### WORK INSTRUCTION
From the first line of the data below, copy each line up to the one containing "Why this movie was taken", and include that line too.

-=-=-=-=-

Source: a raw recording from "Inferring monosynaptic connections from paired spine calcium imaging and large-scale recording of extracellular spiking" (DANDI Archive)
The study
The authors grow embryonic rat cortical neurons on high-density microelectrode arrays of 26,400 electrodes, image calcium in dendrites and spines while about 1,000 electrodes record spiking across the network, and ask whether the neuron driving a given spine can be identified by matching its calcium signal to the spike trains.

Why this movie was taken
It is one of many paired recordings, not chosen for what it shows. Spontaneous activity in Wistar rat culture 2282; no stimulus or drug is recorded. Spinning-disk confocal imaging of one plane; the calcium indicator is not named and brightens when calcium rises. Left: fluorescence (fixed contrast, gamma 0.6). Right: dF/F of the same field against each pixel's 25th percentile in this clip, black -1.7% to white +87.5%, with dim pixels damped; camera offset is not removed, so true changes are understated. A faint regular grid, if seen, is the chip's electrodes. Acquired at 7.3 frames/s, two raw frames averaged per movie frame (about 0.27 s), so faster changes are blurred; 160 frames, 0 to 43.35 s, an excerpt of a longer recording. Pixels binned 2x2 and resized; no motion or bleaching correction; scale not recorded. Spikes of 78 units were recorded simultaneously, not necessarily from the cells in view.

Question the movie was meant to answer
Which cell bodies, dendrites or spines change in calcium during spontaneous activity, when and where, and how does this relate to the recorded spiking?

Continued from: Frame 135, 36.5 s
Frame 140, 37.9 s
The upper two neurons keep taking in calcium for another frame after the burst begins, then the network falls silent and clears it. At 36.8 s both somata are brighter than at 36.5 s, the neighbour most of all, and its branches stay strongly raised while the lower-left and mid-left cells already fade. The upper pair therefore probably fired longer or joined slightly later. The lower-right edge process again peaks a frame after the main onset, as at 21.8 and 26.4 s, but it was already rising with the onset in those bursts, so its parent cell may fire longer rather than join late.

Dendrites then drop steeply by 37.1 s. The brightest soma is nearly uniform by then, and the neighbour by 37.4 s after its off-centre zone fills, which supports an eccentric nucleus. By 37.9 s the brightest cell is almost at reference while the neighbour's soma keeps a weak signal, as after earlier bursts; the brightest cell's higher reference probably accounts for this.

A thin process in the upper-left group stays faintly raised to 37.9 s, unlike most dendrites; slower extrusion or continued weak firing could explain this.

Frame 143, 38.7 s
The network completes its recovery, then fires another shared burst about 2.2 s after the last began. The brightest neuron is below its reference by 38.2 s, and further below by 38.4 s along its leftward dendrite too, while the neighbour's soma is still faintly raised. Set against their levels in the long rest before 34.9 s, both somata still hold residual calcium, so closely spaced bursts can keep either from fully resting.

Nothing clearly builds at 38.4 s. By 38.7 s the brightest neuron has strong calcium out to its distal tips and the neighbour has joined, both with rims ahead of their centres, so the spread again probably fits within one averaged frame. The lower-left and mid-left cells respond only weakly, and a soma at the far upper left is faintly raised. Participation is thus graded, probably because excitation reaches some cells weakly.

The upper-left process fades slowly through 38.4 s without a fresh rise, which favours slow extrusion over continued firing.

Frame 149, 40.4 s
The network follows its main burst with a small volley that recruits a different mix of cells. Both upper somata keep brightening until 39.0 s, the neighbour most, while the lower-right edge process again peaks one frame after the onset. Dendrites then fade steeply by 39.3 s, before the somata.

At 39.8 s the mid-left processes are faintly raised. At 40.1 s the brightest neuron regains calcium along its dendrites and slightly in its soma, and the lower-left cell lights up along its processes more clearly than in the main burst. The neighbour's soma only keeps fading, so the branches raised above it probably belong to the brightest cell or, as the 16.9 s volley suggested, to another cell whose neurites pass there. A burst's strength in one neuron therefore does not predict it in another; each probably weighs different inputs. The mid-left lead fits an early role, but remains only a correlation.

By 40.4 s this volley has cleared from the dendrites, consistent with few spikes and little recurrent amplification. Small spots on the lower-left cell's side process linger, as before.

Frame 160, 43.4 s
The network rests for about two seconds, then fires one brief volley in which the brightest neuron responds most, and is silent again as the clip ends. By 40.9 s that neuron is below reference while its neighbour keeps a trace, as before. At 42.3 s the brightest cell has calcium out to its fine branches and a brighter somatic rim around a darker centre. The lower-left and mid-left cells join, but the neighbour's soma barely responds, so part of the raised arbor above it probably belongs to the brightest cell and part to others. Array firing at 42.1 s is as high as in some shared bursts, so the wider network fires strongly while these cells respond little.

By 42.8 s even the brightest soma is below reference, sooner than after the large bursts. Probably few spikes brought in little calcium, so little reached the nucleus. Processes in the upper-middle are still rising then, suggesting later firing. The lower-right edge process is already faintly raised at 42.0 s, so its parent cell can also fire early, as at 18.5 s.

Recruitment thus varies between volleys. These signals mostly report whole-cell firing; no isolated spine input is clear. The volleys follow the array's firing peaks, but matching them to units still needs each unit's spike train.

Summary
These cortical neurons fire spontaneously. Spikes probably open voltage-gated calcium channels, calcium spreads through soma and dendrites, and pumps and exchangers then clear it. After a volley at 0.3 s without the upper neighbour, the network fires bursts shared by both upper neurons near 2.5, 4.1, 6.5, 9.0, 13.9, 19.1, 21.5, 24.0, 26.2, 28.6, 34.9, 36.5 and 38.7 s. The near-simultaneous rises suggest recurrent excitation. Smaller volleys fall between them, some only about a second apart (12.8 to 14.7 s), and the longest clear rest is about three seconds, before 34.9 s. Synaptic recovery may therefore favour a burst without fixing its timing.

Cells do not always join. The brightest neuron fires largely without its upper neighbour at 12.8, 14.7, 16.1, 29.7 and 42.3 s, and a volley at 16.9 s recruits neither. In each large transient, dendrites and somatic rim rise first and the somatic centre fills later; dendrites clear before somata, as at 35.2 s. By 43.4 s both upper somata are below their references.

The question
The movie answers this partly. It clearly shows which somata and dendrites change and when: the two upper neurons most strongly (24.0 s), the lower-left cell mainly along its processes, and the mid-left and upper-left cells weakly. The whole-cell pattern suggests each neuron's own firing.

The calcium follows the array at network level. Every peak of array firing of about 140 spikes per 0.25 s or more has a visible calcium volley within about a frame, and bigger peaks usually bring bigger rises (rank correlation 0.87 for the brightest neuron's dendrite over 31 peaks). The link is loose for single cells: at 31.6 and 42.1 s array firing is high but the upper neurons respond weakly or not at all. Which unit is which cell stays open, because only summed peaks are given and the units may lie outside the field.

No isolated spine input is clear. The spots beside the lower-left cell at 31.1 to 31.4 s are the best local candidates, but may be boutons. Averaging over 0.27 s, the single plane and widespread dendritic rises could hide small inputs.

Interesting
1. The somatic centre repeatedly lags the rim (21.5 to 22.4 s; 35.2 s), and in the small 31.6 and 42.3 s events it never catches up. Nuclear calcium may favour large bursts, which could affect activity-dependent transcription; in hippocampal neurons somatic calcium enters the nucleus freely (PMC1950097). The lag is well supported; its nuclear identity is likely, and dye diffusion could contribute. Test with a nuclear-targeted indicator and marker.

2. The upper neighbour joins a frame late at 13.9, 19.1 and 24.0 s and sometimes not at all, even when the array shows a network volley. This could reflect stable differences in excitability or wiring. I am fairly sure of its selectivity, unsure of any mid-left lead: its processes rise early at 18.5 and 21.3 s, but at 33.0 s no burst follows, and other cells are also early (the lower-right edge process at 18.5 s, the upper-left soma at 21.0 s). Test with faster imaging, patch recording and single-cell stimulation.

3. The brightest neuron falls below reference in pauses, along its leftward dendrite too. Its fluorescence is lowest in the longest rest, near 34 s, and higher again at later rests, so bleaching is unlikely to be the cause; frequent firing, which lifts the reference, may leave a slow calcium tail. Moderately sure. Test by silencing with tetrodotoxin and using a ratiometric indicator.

-=-=-=-=-

### COMPLETED TASK
Source: a raw recording from "Inferring monosynaptic connections from paired spine calcium imaging and large-scale recording of extracellular spiking" (DANDI Archive)
The study
The authors grow embryonic rat cortical neurons on high-density microelectrode arrays of 26,400 electrodes, image calcium in dendrites and spines while about 1,000 electrodes record spiking across the network, and ask whether the neuron driving a given spine can be identified by matching its calcium signal to the spike trains.

Why this movie was taken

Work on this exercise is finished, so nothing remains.